TASK DIRECTIONS: Where in the data does the word "over" appear? Find those lines and copy them.

DATA EXCERPTS:
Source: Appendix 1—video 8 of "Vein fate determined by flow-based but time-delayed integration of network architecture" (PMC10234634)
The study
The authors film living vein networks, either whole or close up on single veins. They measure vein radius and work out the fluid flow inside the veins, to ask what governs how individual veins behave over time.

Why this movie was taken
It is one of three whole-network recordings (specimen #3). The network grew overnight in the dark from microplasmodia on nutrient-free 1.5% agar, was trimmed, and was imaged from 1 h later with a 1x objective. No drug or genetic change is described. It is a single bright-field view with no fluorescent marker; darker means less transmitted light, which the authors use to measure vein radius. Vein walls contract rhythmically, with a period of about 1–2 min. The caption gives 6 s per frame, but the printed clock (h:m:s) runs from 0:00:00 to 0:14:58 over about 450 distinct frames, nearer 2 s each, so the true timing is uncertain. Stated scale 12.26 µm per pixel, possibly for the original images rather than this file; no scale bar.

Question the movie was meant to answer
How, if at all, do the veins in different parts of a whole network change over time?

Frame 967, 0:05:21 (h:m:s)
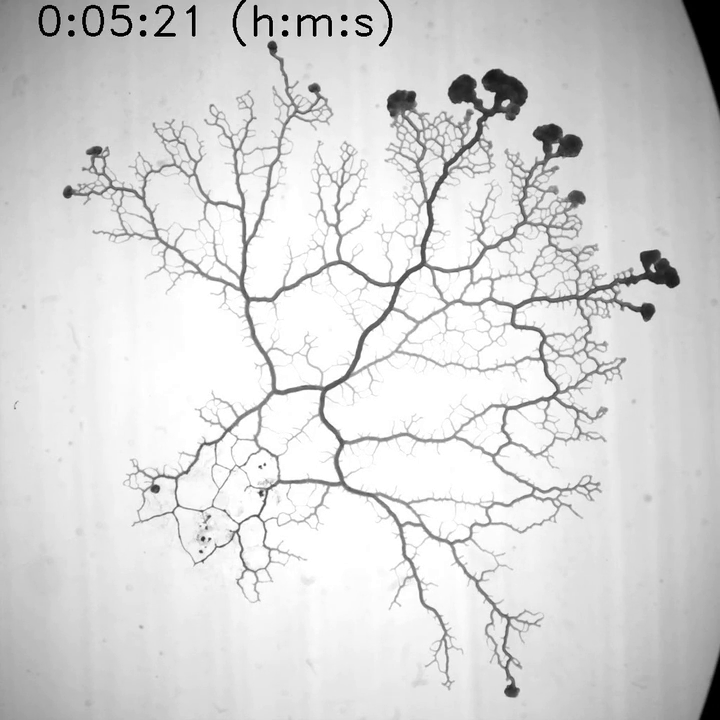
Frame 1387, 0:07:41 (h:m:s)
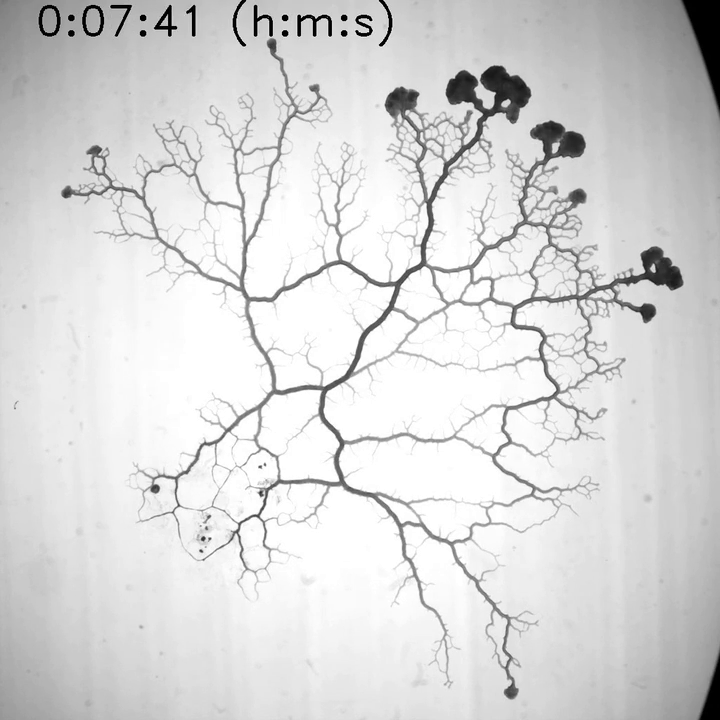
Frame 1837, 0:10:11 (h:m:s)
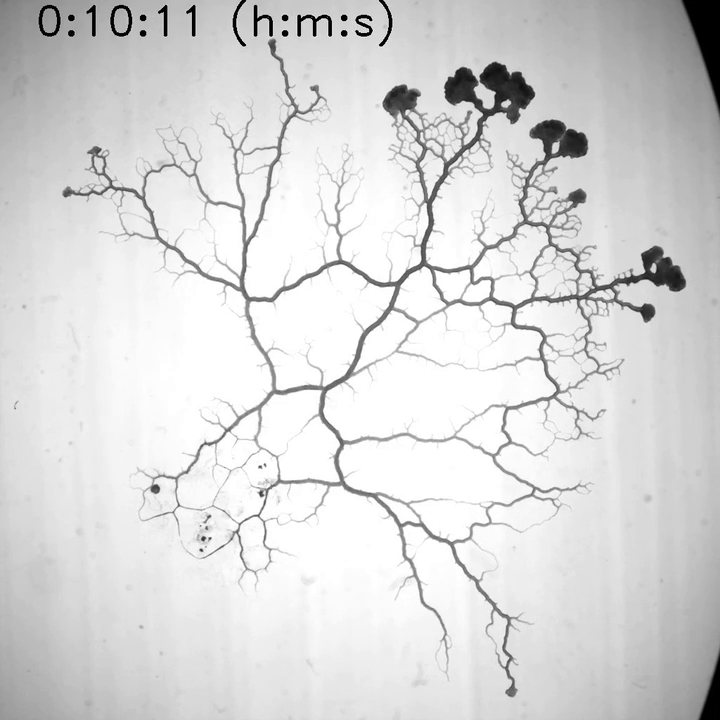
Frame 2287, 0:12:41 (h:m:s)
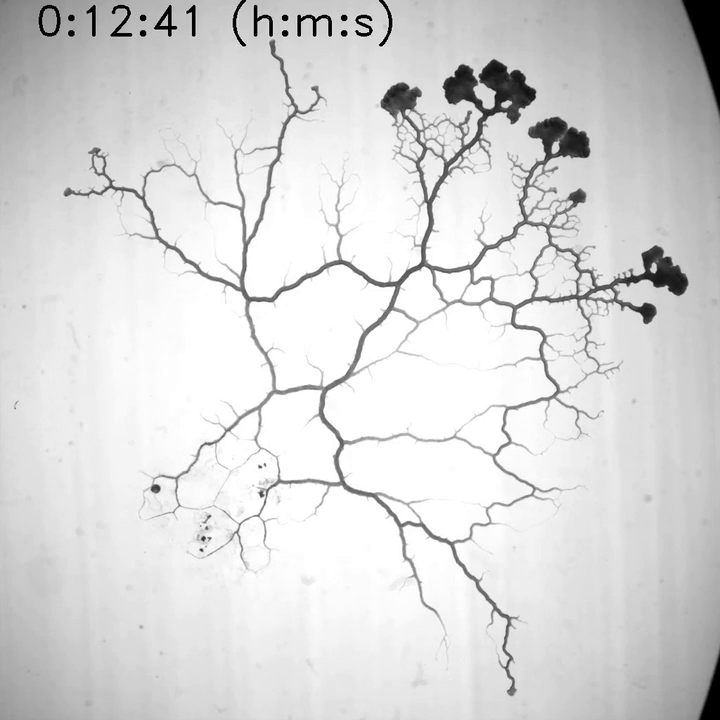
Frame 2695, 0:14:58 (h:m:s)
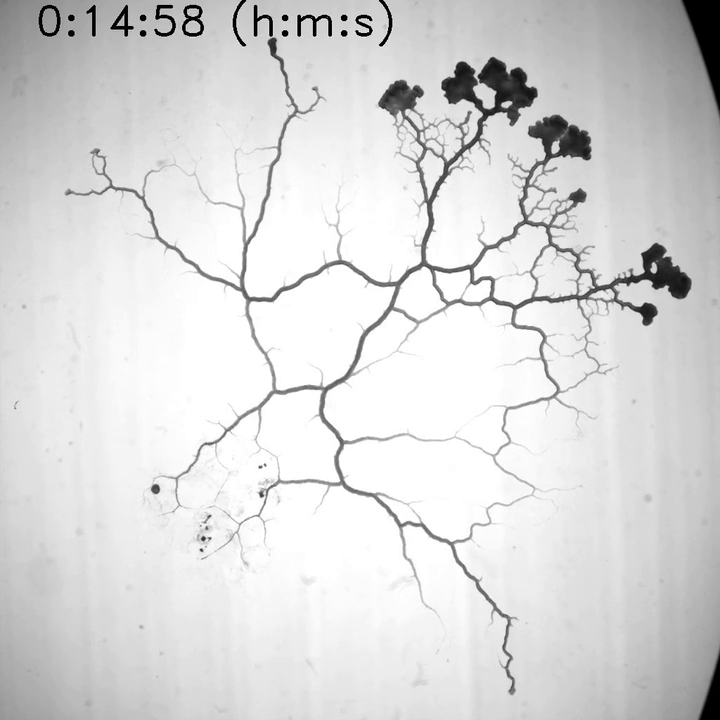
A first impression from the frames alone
Main routes seem to peak one after another, as if different donor regions drain in turn. Seen: the upper trunk darkens from about frame 693, is very dark around 847-1078, then eases. The descending right-hand vein is conspicuously dark around 1001-1155 and clearly thinner by 2618-2695. The arch looks strongest late, while the upper-right route also thickens late. Trunks therefore do not simply persist or shrink: several rise transiently, at different times. Inference: a vein may thicken while the mesh behind it is emptying through it and thin once that donor is spent, so trunk thickness would record the traffic of redistribution rather than a final architecture.

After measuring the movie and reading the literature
Slime mold trunk veins darken at different times
As one slime mold drains its fine mesh into a few growing lobes, one trunk vein darkens and fades mid-movie while two others darken late, but this timing does not follow the emptying of the regions each trunk drains.

This plasmodium empties its fine mesh and builds a few dark lobes: absorbance outside the lobes falls from about 12,300 to 6,500 while the lobes rise from about 960 to 4,860. The first reader saw main trunks peak in turn and proposed that each thickens while the region behind it drains.

The central test of that idea came out against it. Across 9 trunks, darkness and darkening rate follow the volume loss of a trunk's own donor mesh no better than that of mismatched meshes, at any of five lags. All 9 regions lose fastest before frame 800, yet the arch and upper-right route peak near frames 2400-2500. One trunk, the upper one, does fit the idea.

The sighting itself is partly right. The upper trunk gains about 70% in integrated absorbance and later loses much of it. The arch and upper-right route are darkest late. The middle step is missing: the descending right-hand vein is nearly as dark at the start as at any time, and its small bump coincides with the upper trunk's maximum. Only 8 of 44 thick segments rise and fall by 15%, most of them on that one trunk. Darkening with little widening leaves size, height and density unseparated.

A weaker link survives. Trunks tend to darken fastest when modelled net flow through them is high (mean r 0.29 against 0.05 for mismatched trunks), but individually in only 4 of 9, with the arch and two right-hand links failing and a common-shift rank of 6 in 100. Delayed, flow-driven adaptation, which the source paper reports with a mean delay of 116 s in this specimen, would produce it; passive filling would too. The flow is modelled, cause is untested, and I tested it in this movie only.

On the right side, the descending vein fades while a connector grows and its modelled flow reverses, and the paper's 80 min image shows the same end state. That is one case; strong anticorrelations are common here (40 of 190 pairs), and the connector's growth does not follow its flow.

Rising-and-falling thick veins recur in both other whole-network movies (24/56 and 8/18), and the paper plots such veins. What remains new is descriptive: the trunk timing in this specimen. Particle tracking in the upper trunk and connector would settle the cause.

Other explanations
1. Donor regions drain in turn (the reader's): about 7%. The test the reader proposed came out against it: volume-loss rate of each trunk's assigned mesh against its darkness, own r -0.29 v mismatched -0.30 (p 0.40), and no better than mismatched at lags of 100-800 frames (p 0.23-0.65); against darkening rate 0.10 v 0.08 (p 0.29), other lags p 0.12-0.82. Fastest loss falls before frame 800 in 9 of 9 regions (191-761), while arch and upper-right peak near 2400-2500. For: 1 trunk, the upper one, does follow its donors (rate r 0.75 at lag 0; darkness r 0.70 at lag 500). My donor assignments are by hand and simplify a looped network.
2. Route switching: the late connector/upper-right rise replaces the failing descending vein. About 35%, 1 case. For: r -0.99 between descending vein and connector after frame 1350; modelled connector flow reverses in both flow models; the 80 min image shows connector thick, descending vein thin. Against: 40 of 190 trunk pairs have r below -0.8; connector thickening does not follow its flow (r 0.08) and began while modelled flow was still in the old direction.
3. Passive filling by pressure: about 25%, not excluded.
4. Denser cytoplasm, not larger lumen: about 15% as main cause; untestable with this width measure.
5. Imaging artefact: below 3%; background steady, neighbouring veins change in opposite directions.

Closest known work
PMC10234634 (opened; source) is nearest. Same: veins that rise and fall, radius change lagging flow, redistribution when neighbours vanish. Differs: uses shear magnitude from oscillatory flow, not regional net drainage, and gives no trunk timing in specimen #3. What is left as new is descriptive: the two-group trunk timing and the connector switch in one specimen.
PMC10667701 (opened): states that tubes change thickness with cytoplasm flow, citing Tero 2007; different experiment.
PMC7958412 (tried, not available): tube-diameter memory, known here by title only.
PMC7810851, PMC11528663 (not opened; abstracts): network remodelling; no drainage order in the openings seen.

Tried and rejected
Direct donor-loss test, by level and rate at five lags: no link. Level of darkness against net flow: none. Wide-band absorbance mixed in side branches; replaced by cross-profiles. Evolving-conductance flow is partly circular; fixed-conductance version used. Oscillatory flow magnitude tracks darkness (r 0.55) but a larger vein pumps more, so it is not independent. FWHM as a size check failed its own calibration. Claim that trunks generally record past traffic: dropped, only 4 of 9 pass. True time scale unsettled: pulse period 71-96 file frames suits about 6 s per distinct frame.

WRITTEN SOLUTION:
The authors film living vein networks, either whole or close up on single veins. They measure vein radius and work out the fluid flow inside the veins, to ask what governs how individual veins behave over time.
It is one of three whole-network recordings (specimen #3). The network grew overnight in the dark from microplasmodia on nutrient-free 1.5% agar, was trimmed, and was imaged from 1 h later with a 1x objective. No drug or genetic change is described. It is a single bright-field view with no fluorescent marker; darker means less transmitted light, which the authors use to measure vein radius. Vein walls contract rhythmically, with a period of about 1–2 min. The caption gives 6 s per frame, but the printed clock (h:m:s) runs from 0:00:00 to 0:14:58 over about 450 distinct frames, nearer 2 s each, so the true timing is uncertain. Stated scale 12.26 µm per pixel, possibly for the original images rather than this file; no scale bar.
How, if at all, do the veins in different parts of a whole network change over time?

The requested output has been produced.